Most of the greenhouse gas (GHG) emissions in the pharmaceutical industry come from Scope 3 (emissions by other companies related to their own business activities), such as raw material procurement and logistics. However, industry-specific factors such as the complexity of supply chains and temperature-controlled logistics have limited the ability of individual companies to address these issues on their own. Against this backdrop, this report shared the background and aims of the guideline formulation in Part 1, specific calculation methods and the concept of engagement in Part 2, and future prospects for the industry in Part 3, confirming the importance of "co-creation" with stakeholders.
Part 1. Purpose of the meeting and Scope 3 as a common issue in the industry
Mr. Yasunori Yoshida, Executive Director of JPMA, opened the session with opening remarks, in which he emphasized the significance of the industry as a whole proactively addressing Scope 3 as an industry that protects people's health and working to reduce emissions based on a common approach. Mr. Hironaga Ono, Director of the Decarbonization Business Promotion Office, Global Warming Countermeasures Division, Global Environment Bureau, Ministry of the Environment, who supported the activities, then addressed the guests and expressed his strong expectations for the positioning of this model project and the decarbonization of the entire value chain by the industry.
Afterwards, Mr.

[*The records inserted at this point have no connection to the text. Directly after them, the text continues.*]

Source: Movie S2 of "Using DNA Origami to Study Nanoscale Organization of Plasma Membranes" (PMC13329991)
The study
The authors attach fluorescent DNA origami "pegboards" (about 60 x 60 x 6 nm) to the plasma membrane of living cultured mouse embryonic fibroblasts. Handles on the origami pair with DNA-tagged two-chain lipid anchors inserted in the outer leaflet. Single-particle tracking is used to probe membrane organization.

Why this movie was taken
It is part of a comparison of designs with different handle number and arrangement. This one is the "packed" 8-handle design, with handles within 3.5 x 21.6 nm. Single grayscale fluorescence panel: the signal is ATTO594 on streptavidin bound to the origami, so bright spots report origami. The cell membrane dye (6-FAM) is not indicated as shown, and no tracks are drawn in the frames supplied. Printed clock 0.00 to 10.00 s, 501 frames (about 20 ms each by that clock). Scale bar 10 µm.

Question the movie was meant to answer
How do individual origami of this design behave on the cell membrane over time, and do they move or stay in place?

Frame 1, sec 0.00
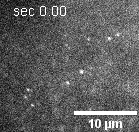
The plasma membrane of a living mouse fibroblast is a fluid lipid bilayer, underlain by a cortical actin meshwork and studded with proteins tied to it. Work in other cells suggests that this meshwork and its anchored proteins hinder even outer-leaflet lipids, which never touch actin directly. Here each DNA origami sits on the outer face, held by two-chain lipid anchors whose DNA tags pair with its handles. Up to eight anchors can be gathered within 3.5 x 21.6 nm, so the plate should drag a tight lipid patch through the leaflet. Its path will report how freely such a patch moves: steady wandering would mean open diffusion, whereas jitter in one place would mean confinement or immobilization.

At this moment the origami are sparse, with about eight distinct ATTO594 spots, mostly microns apart, so many can probably be followed individually. Three lie close together in one area, and fainter spots barely exceed the background. The brightness differences may reflect dye or streptavidin number, focus, or two origami closer than the optical limit; each spot's width is set by diffraction, not by the plate. The diffuse haze is probably cellular or out-of-focus fluorescence, and no cell border is clear. One frame cannot yet separate mobile origami from fixed ones, or membrane-bound from glass-stuck ones.

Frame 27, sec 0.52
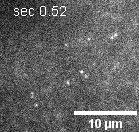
The origami already differ in mobility: two are held while the others creep or wander, so plates of the same eight-handle design meet different local conditions. The brightest plate and its nearest isolated neighbour jitter by only 0.03–0.05 µm, about the localization error here. They may be held at a membrane site coupled to the cortex, caught in a pit, or simply stuck to glass. Two other isolated plates also end within about 0.1–0.2 µm of where they began, but they jitter roughly twice as much, so they are probably creeping through the leaflet rather than fixed.

Others drift further. In the cluster of three, the outermost origami has moved about 0.6 µm, and its two neighbours have rearranged, though their identities could have swapped. Elsewhere, two origami approach from about 1.5 to 0.7 µm apart, which random motion alone could produce. Such displacements suggest diffusion of the order of 0.1 µm²/s, a rough guess from few steps.

A spot now seen about 1 µm from the brightest origami, first visible a few hundredths of a second earlier, could be a fast-moving membrane-bound origami or an unbound one crossing focus.

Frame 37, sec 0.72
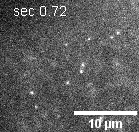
The mobile origami keep diffusing while the brightest plate and its neighbour stay within about 0.05 µm, so firm holding now extends over 0.7 s. The other two isolated plates shift about 0.15 µm, as slow creeping would give. The two plates that had approached are separating again, to about 1.3 µm, mainly because one moves about 0.45 µm by 0.70 s while its partner barely shifts. That fits a chance encounter in the leaflet rather than binding, and hints at a few tenths of a µm²/s for the mover, from one displacement.

In the cluster of three, two origami converge into one brighter spot, probably overlapping below the optical limit, though one may have left; the third drifts about 0.3 µm away.

The faint companion beside the brightest origami blurs into haze by 0.58 s; a sharp plate then appears at 0.70 s on the other side, about 1.1 µm away. If this is one plate, it crossed about 2 µm in under 0.2 s, implying several µm²/s. That is faster than expected for a multi-anchored plate, so an unbound origami gliding near the surface before landing, or successive visitors, seems likelier.

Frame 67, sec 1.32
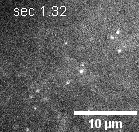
Some origami switch abruptly from moving to being held, so mobility depends on where a plate is at each moment as well as on its design. The plate that had just moved away from its partner stops at 0.70 s: its jitter falls from over 0.1 µm to 0.04–0.05 µm, the localization error, and stays there for 0.6 s. Capture in a pit, binding to a cortex-linked protein, or contact with glass could do this. Its partner, about 1.3 µm away, jitters nearly twice as much and probably still creeps. The plate that appeared at 0.70 s beside the brightest origami has also stayed within about 0.05 µm, so it landed and was held at once.

In the former trio, the merged spot resolves into two origami that separate steadily to about 1.4 µm, so they had overlapped without lasting binding. Their net moves, 1.0 and 0.7 µm, suggest roughly 0.2–0.4 µm²/s.

One slowly creeping plate is undetected just at the end, by bleaching, blinking or detachment. A spot appears 5 µm away, too far for membrane diffusion in 0.1 s, so it is probably another origami.

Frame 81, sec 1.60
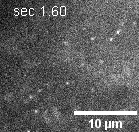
Held and moving origami still lie side by side. In the pair that had stayed 1.3 µm apart, the captured plate remains within about 0.05 µm while its partner slips roughly 0.35 µm away, widening the gap to 1.6 µm. Slow diffusion near 0.1 µm²/s would carry a plate about this far in 0.28 s, so the slip needs no escape from a trap. In the former trio, one member stays within roughly 0.15 µm while the other wanders, so their gap narrows to about 1.1 µm and then opens to 1.7 µm. Different numbers of engaged anchors, or local obstacles, could set these differences.

The plate that vanished earlier is back near its old site by 1.36 s, which favours blinking over detachment, and it then drifts about 0.3 µm. The newcomer 5 µm away is gone by then, so it was probably a brief visitor.

The brightest origami holds its place until 1.58 s and is gone at 1.60 s, as its held neighbour fades. Blinking, bleaching or unbinding could explain this loss; it gives no evidence of lateral movement.

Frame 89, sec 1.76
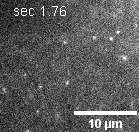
Mobility still varies from plate to plate on the same membrane. In the former trio, one origami keeps drifting the same way for about 0.7 µm in 0.16 s, while the slower member jitters within about 0.15 µm, so their gap widens from 1.7 to 2.1 µm by 1.74 s. That step suggests roughly 0.5 µm²/s, though one run of steps is weak evidence and chance alone can make diffusion look directed. The slower member is missing in the last frame, too soon to tell a blink from bleaching or detachment.

The captured plate of the other pair has not moved, and its partner stays about 1.4–1.6 µm away; slow diffusion would shift it little in this time, so this is no sign of new trapping. A third plate beyond them shifts about 0.3 µm toward the pair after 1.70 s.

A broad, blurred spot appears at 1.74 s and jumps about 0.5 µm in 20 ms. That implies several µm²/s, too fast for a well-anchored plate, so it is probably an unbound origami passing near the cell.

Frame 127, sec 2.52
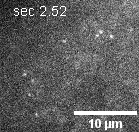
The origami now separate into held, slow and fast classes, which is easier to explain by differences between plates or sites than by frequent switching. One plate beside the former pair stays within about 0.15 µm until 2.02 s, then creeps roughly 0.6 µm. Such pauses and slips are expected of plain slow diffusion at under 0.1 µm²/s, so they do not by themselves show confinement. A faint plate at the far left, by contrast, keeps to one site within about 0.05 µm, as a truly held plate would.

The slower member of the former trio is back at 1.78 s, so its loss was a blink or a missed detection; it then drifts about 0.5 µm, while its mobile neighbour travels 1.5 µm over the interval (roughly 0.8 µm²/s from one displacement).

The captured plate of the former pair is lost after 1.80 s without leaving its site. A plate appears nearly 2 µm away on the partner's other side at 1.80 s, while the captured one still shines, so it is a different origami, probably just landed. It approaches the creeping plate to 0.8 µm, without evidence of binding.

The broad visitor is gone by 1.88 s, consistent with an unbound origami.

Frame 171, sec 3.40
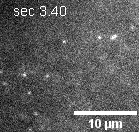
A very bright mobile signal, probably a clump, visits the upper group while the anchored origami keep their usual pace. It appears beside the close pair at 2.56 s, sharpens and fades repeatedly as it wanders about 1 µm, and reaches the third plate of the group by about 3.1 s. The bright elongated spot there at 3.40 s is therefore probably that plate overlapped by the clump. Repeated loss of focus suggests that the clump is loosely attached or hovering above the membrane.

The close pair keeps its spacing of about 0.8 µm until 2.96 s, and one member is lost by about 3.1 s, so lasting binding between them is unsupported.

Two plates elsewhere stay within about 0.05 µm throughout, held by the membrane or by glass, while two others jitter over 0.2–0.4 µm, as slow diffusion would give. The fast plate between two of them travels 2.2 µm by 2.96 s in small steps, then stays within about 0.8 µm until 3.40 s. Chance runs this long are plausible for one plate diffusing at about 0.5 µm²/s, so neither a very fast state nor a trap is needed. It may be held by few of its possible anchors.

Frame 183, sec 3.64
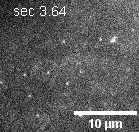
The bright visitor keeps meeting and leaving a plate of the upper group, so the two are not rigidly linked. Their overlapping signals stretch apart to roughly 0.6–0.9 µm at about 3.5 s and merge again by 3.56 s. The brighter, broader and more mobile partner is probably the clump, and the plate beside it stays within about 0.2 µm. A loose tether or a shared membrane compartment could keep them close, but chance return is also possible over 0.24 s.

Three plates elsewhere shift about 0.45–0.6 µm in different directions, while two others stay within roughly 0.05 µm and a third within about 0.15 µm. The differing directions and the unmoved plates rule out shared drift of the sample, and the movement makes permanent glass attachment unlikely for the plates that moved. It suggests roughly 0.2–0.4 µm²/s, from single displacements.

A faint plate stays within about 0.1 µm from 3.44 s. It sits within 0.15 µm of the site where the brightest origami was held until 1.58 s. Either that plate has come back from a dark or unfocused state after shedding dyes, or the same site has captured another. Spots seen near it only briefly are probably passing origami.

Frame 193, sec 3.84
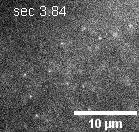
Most membrane-bound origami remain slow, while the bright compound spot comes apart and disappears. Two plates end within about 0.05 µm of where they began, still held. The fast plate of the left-hand area wanders about 0.55 µm and comes partway back, ending nearly 0.4 µm away, as free diffusion over so short a time would allow. The outermost plate of the upper group drifts about 0.75 µm over 0.2 s (roughly 0.7 µm²/s from one displacement).

The bright spot is over 1 µm long at 3.64 s and changes orientation within 40 ms, so it is probably the clump moving against the plate it had joined. It is dim at 3.74 s, briefly sharp again about 0.5 µm to one side at 3.80–3.82 s, and then fades. The plate that had crept in this place since the start is no longer seen there either. The clump may have carried it off the membrane, or it may have bleached or lost focus at the same time.

The faint plate near the brightest origami's former site is undetected after 3.78 s at times, too recently to distinguish blinking from bleaching or detachment.

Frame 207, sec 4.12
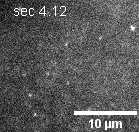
Most origami are held or slow here, and one shows that a dark spell need not mean detachment. In the upper group, a plate stays within roughly 0.2 µm until 3.98 s, is undetected at times until 4.08 s, then returns at the same site by 4.12 s; blinking of a slow plate fits best. The far-left held plate also flickers, dark in one frame and back at its site in the next. Other near-stationary plates are lost after 3.98–4.02 s, too recently to interpret.

The fast plate of the lower group lingers until 3.94 s, then shifts about 0.4 µm, while its neighbours move less than 0.3 µm. A pause of 0.1 s is expected by chance for a plate already seen to wander over microns, so this is not evidence of a trap being broken.

A very bright origami signal appears by 3.94 s, moves about 0.4 µm, pauses, moves again and fades by 4.10 s, probably a clump briefly touching the cell. The bright spot at 4.12 s lies over 8 µm away, too far even for free diffusion. It is probably another clump, perhaps the blurred object already nearby coming into focus.

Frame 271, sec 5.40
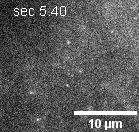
Plates that can be followed throughout drift slowly, at a pace that simple diffusion explains. The top one stays within about 0.1 µm until 4.54 s, then shifts roughly 0.5 µm by 5.18 s. The lowest stays within about 0.3 µm until 4.98 s, then moves about 0.75 µm by 5.40 s. Another on the left ends about 0.5 µm from its start. Over 1.28 s, diffusion at 0.05–0.1 µm²/s, their pace since the movie began, would typically give 0.5–0.7 µm, so no trap has to be invoked. The heavy drag of several lipid anchors could explain this slowness, and obstacles tied to the cortex could add to it.

The central plate is different: it had been fixed within about 0.05 µm, and after about 4.5 s it creeps 0.3–0.4 µm. This argues against rigid glass attachment for it. The directions differ, so sample drift cannot explain the movements.

A new bright plate is held within about 0.05 µm from 4.66 to 5.00 s, and one occupies the same place again from 5.10 s, so it blinked or the site caught a second plate. The far-left held plate fades after 4.8 s without moving. A clump in the upper right dims and is gone by 4.54 s, consistent with brief contact.

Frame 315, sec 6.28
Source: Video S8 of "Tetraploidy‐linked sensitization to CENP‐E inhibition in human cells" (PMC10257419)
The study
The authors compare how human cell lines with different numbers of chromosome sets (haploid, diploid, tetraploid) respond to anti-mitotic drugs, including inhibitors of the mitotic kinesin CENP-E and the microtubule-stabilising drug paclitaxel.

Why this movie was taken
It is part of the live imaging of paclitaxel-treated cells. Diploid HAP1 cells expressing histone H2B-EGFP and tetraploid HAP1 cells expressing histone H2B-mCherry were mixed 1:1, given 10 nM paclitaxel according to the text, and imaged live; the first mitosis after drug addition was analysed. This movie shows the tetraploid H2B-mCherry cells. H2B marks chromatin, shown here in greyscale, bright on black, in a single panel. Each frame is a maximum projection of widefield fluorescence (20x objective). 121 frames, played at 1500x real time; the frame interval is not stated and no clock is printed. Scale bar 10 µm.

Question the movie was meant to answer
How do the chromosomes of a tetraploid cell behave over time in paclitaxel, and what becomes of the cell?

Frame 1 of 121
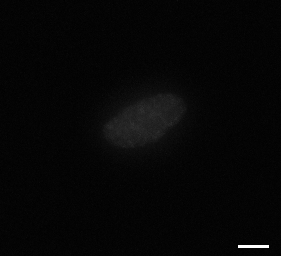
This tetraploid HAP1 cell is in interphase, with its four chromosome sets still decondensed inside one intact nucleus. H2B-mCherry, built into nucleosomes, fills a smooth-edged oval roughly 28 by 14 µm with fine mottling and a few denser patches, probably heterochromatin. No separate chromosomes can be made out. The signal is faint because the chromatin is spread through a large, flattened volume; condensation should concentrate it. The cell may be in G2, but H2B alone cannot show that.

Normally, chromosomes condense on mitotic entry, the nuclear envelope breaks down, and dynamic microtubules from two spindle poles capture the kinetochores and align them at a metaphase plate. Unattached kinetochores keep the spindle assembly checkpoint active, which restrains APC/C and so delays anaphase. Paclitaxel binds β-tubulin along the microtubule lattice and damps its dynamics. In other human cells, nanomolar doses often produce multipolar spindles and chromosome missegregation, with or without a long arrest. A tetraploid cell has twice the diploid number of kinetochores to attach, and may carry extra centrosomes, which this marker cannot reveal.

The experiment asks whether this cell can align and divide that chromosome load, or instead arrests, missegregates, slips out of mitosis or dies. The intact interphase nucleus gives the starting point.

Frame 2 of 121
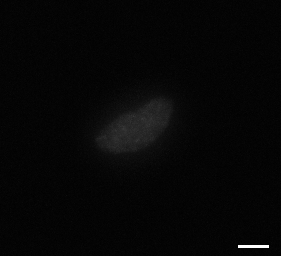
The cell is still in interphase, and its cytoskeleton is probably moving and bending the nucleus. The H2B-mCherry chromatin has shifted by roughly 3 µm and turned slightly. Its outline has gone from a fairly regular oval to one with a shallow concavity along one long side and a narrower end. The nucleus stays a single body of about the same length, so this looks like deformation rather than breakup.

Interphase nuclei are coupled to actin and microtubules through LINC complexes, so cell movement or uneven actomyosin tension could do this. Microtubules stabilised by paclitaxel might also press on the envelope, but one step without an untreated cell cannot show that.

The chromatin is about 13% brighter on average, but its area has shrunk by about 11%, so the same histones are probably just spread over a smaller, thicker nucleus. The mottling is no coarser and no threads appear. Condensation is therefore not yet evident, and the drug's effect on the spindle has still to be tested.

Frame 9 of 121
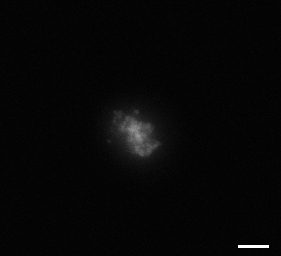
The cell has entered mitosis, so its nucleus in the first frames was probably in late G2. The nucleus first shortened from about 28 to 20 µm and became rounder, as expected when an adherent cell loosens its adhesions and rounds up for division. Its outline then turned lobed and, within one frame step, gave way to a ragged cluster of condensed chromosomes. That abrupt loss of the smooth boundary marks nuclear envelope breakdown, although H2B does not label the envelope itself. H2B-mCherry is brighter because condensin-driven compaction, and the gathering of chromosomes, pack the same histones into less space.

The chromosomes now form an irregular mass with a dense centre, plus a small group at one end and at least two outliers. Microtubules are therefore probably already moving chromosomes, but alignment is incomplete. This could be ordinary prometaphase; whether the stragglers persist will show if paclitaxel is impairing congression. Kinetochores on such outliers would probably keep the checkpoint active.

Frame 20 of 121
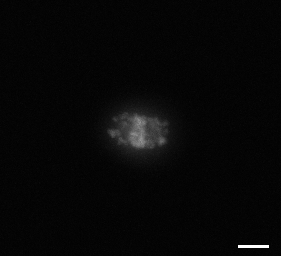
The cell has built a spindle that aligns some of its chromosomes but leaves many of them unaligned. Soon after the last note, H2B-mCherry chromatin sorted into a central bar flanked by two arcs, each curving around a darker space. The bar is probably a partial metaphase plate seen edge-on, and the spaces probably hold microtubule asters, with chromosomes gathered on their far, pole-side edges. Multiple poles could also give this pattern in projection; H2B alone cannot distinguish the two.

The bar has since grown from roughly 3.5 by 7 to 5 by 10 µm, through added chromosomes, looser packing or tilt. The whole array also rocked, its long axis swinging about 15° one way and then about 20° back, so the spindle or the rounded cell is not held firmly in place.

The outer clusters shift between frames yet never clear, 12 frames after envelope breakdown. In the study's DMSO-treated tetraploid movie, played at the same speed, the chromosomes form a compact plate one frame after breakdown and separate about five frames after it. If the frame spacing matches, this scatter is no ordinary prometaphase, and paclitaxel probably hinders congression by damping microtubule dynamics or supporting extra asters. The bar has not split into separating sets, so there is no sign of anaphase. Poorly attached kinetochores on the scattered chromosomes probably sustain the checkpoint.

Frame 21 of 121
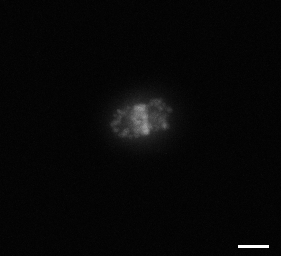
The cell is still in mitosis with only part of its chromosome load aligned, and the whole chromosome array has moved and turned together. The partial plate has shifted by about 4 µm, some eight times the usual step, while one outer cluster has moved farther than the other, tilting the long axis by roughly 15–20°. The plate leans with it, so the aligned and unaligned chromosomes are probably held in one connected spindle. Dynein at the cortex pulling on astral microtubules could rotate that spindle, but the rounded, loosely attached cell could also have rolled or drifted; H2B shows neither the cortex nor the microtubules. A jump of the microscope stage could add to the shift, but could not turn the array.

The turn is no larger than the rocking of the previous few frames, so it is probably more of the same. The plate stays about 5 by 10 µm with a somewhat sharper edge, probably from the new viewing angle or slight tightening. Small chromosome clumps still ring the darker spaces on both sides, so this step brings no clear gain in congression. The plate has not split, consistent with a checkpoint still holding off anaphase.

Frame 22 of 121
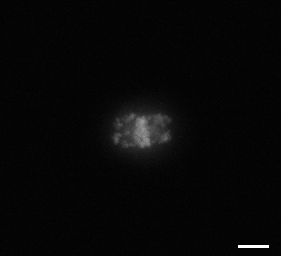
The cell remains in mitosis with a partial plate, and its chromosome array has moved back, returning to within about 1 µm of where it lay two frames ago and undoing about half of the last tilt. The plate has again shifted by about 4 µm, with the two outer groups moving unequally, and the long axis has turned back by roughly 10°. A partial reversal like this, after the earlier swings, fits rocking better than steady rotation toward a fixed orientation; fluctuating cortical dynein pull or rolling of the loosely attached cell could cause it. An exact out-and-back shift could also be a brief jump of the stage, so the turning is the safer evidence of biology. Plate and outer chromosomes still turn together, which again suggests one connected spindle.

The outer chromosomes now sit in separate clumps, with gaps where the arcs had looked more continuous at both ends. They have probably shifted around the spindle poles or are being seen from a new angle, since the plate has not clearly gained chromosomes and remains about 4–5 by 10 µm. The plate has not split, so the checkpoint is probably still active.

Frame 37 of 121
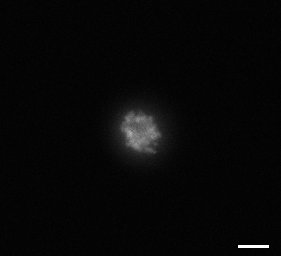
The cell is still in mitosis with condensed, unseparated chromosomes, and its spindle has probably tipped so that we now look closer to down its pole-to-pole axis. H2B-mCherry held the bar-and-two-ends pattern at first, with the bar broadening. The array then swung obliquely and, within a few frames, foreshortened from about 19 by 11 µm to a rough disc about 13 µm across. The disc is only slightly wider than the plate was long, as expected if plate and polar chromosomes now overlap in projection. Its dimmer centre and brighter rim fit a face-on plate whose chromosomes ring the spindle microtubules.

The disc then kept changing outline, briefly lengthening, so the spindle or whole rounded cell is probably still tumbling, beyond the earlier rocking. Spindle shortening or collapse could also compact the array, and projection cannot exclude it. Apparent clearing of the outer clumps therefore is not evidence of alignment. No separating sets appear, consistent with continued checkpoint arrest, although this view would partly hide an early split.

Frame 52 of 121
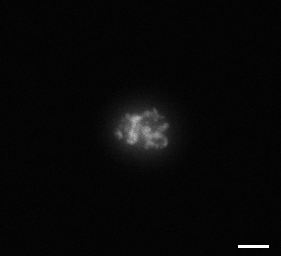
The cell is still in mitosis with many chromosomes unaligned, and its array has opened up in a way that now favours a multipolar spindle. H2B-mCherry stayed a compact, shifting disc for most of this interval. Clumps then emerged at one edge, and within a few frames the array spread to about 17 by 13 µm. A bright bar about 9 µm long reappeared, close to the earlier plate's length, so the spindle has probably tipped back toward a side view. This weakens the idea that it had collapsed, and shows that the disc hid persistent scatter.

On one side of the bar, branching chromosomes surround at least two darker spaces, one almost ringed; a few clumps lie on the other side. Separate asters could occupy these spaces, since paclitaxel can stabilise extra poles, but H2B cannot show them.

A dark gap now separates the bar from part of the branched group. This could be the start of uneven, multipolar anaphase, or just the new view; only continued separation would distinguish them.

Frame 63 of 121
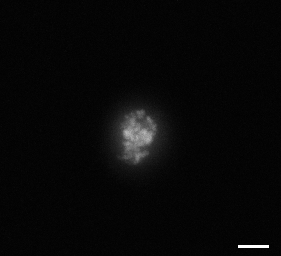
The cell is still held in mitosis, and the gap seen in the last note was not the start of anaphase. Within two frames the separated groups rejoined into a single array instead of moving apart, so that gap was probably a product of viewing angle or chromosome movement.

As they rejoined, the H2B-mCherry chromatin briefly formed three bright arms meeting at a centre, with dimmer clumps between them. A tripolar spindle would give this shape, each arm being a plate shared by two poles and the clumps being chromosomes left near those poles. This strengthens the multipolar reading, although a tilted, disordered bipolar spindle could resemble it for a moment.

The array then packed into a shifting, rounded mass and has now lengthened to about 18 by 12 µm, roughly perpendicular to its earlier long axis. A dense middle band with looser clumps at both ends suggests that the spindle is still tumbling and many chromosomes remain unaligned, probably keeping the checkpoint active. The chromosomes stay condensed, with no sign of slippage or death.

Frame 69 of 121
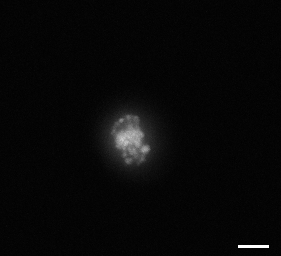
The cell is still arrested with a partial plate and chromosomes stranded on both sides of it, roughly 60 frames after nuclear envelope breakdown. The H2B-mCherry band first blurred into a broad mass, then tightened to about 9 by 6-7 µm, while the clumps at one end swung from one side of the long axis to the other, consistent with continued rocking or tumbling.

One end is now an arc of separate clumps around a darker space and the other a looser cluster, much like the early bar flanked by arcs. Two asters, with chromosomes held on their pole-side edges, would explain this; it tempers the multipolar reading of the last two notes, although extra poles could be hidden in projection.

A clump about 3 µm across has emerged beside the band over the last three frames. It probably contains several chromosomes that left the plate or rotated into view. Because only this clump stands apart, it does not suggest anaphase. Faulty attachments probably keep the checkpoint active.

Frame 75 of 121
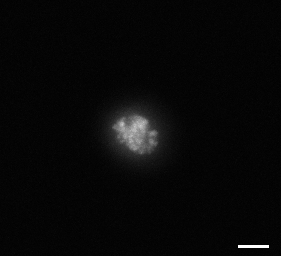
The cell is still arrested in mitosis, and its spindle has probably tumbled again without aligning more chromosomes. The partial plate held for one more frame; then the H2B-mCherry array shortened and the plate blurred into a broad, angular mass, as expected if it tipped away from edge-on and overlapped the polar chromosomes. The clump beside the plate was drawn back into or hidden by the array within two frames, so it was not the start of segregation.

The array is now about 14 by 13 µm. A broad central mass lies roughly across the earlier plate's direction, flanked by a compact clump on one side and, on the other, an arc of small clumps beyond a narrow dark gap. This could be the same plate and polar groups seen after rotation, or plates meeting in a multipolar spindle; projection leaves both open. The arc has stayed beside the mass for about four frames without moving steadily away, so there is no anaphase. The chromosomes remain condensed, which argues against slippage so far.

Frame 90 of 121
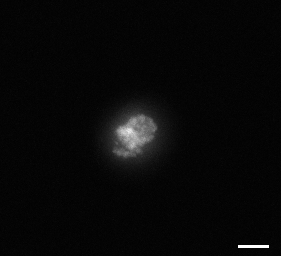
The cell has most probably built a multipolar spindle, and this interval gives the clearest evidence so far. Its H2B-mCherry chromosomes resolved into two straight bars, each about 10 µm long, which met at one end in a V with scattered clumps outside each arm. Each bar is probably a metaphase plate seen edge-on. One pole between the arms and one beyond each would give this shape, with unaligned chromosomes near the outer poles. A single bent plate is possible but fits two straight arms less well.

Frame 69's two-pole view may have hidden a second plate, or the spindle may have gained a pole since. In CENP-W-depleted HeLa cells, spindles that begin bipolar can fragment into multipolar ones (PMC4198083); without a pole marker this movie cannot say which happened here.

The bars were not anaphase sets: they stayed joined at the base, then broadened and merged within a few frames. The array now shows a rounded, dimmer-centred disc overlapping a brighter band, as expected if the spindle tumbled and turned one plate toward face-on. A strand of clumps still lies beyond the band. These stragglers probably keep the checkpoint active, and the chromosomes remain condensed, without clear segregation.

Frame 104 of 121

Yutaka Mitsutake, Vice Chairperson of the Environmental Issue Committee (AstraZeneca), provided background information on the preparation of the Guideline Workshops.
Part 2. Pillars of the Guidelines: Engagement and Calculation Framework
In the second part, after an overview by Akihide Hara (Nippon Shinyaku) and Aya Isobe (Daiichi Sankyo), who led the writing of the guidelines, authors from the companies under consideration who were in charge of each chapter of the guidelines took the stage and explained practical points. The most significant feature of these guidelines is that they focus on engagement with business partners as an important pillar.
Engagement Practices
The role to be played by the pharmaceutical companies was outlined in terms of specific approaches, such as providing opportunities for explanation, setting step-by-step expectations, supporting calculation and goal-setting, and sharing good practices. It was emphasized that while formats are not standardized among the companies, standardization as a JPMA is a practical benefit that reduces man-hours for both pharmaceutical companies and suppliers.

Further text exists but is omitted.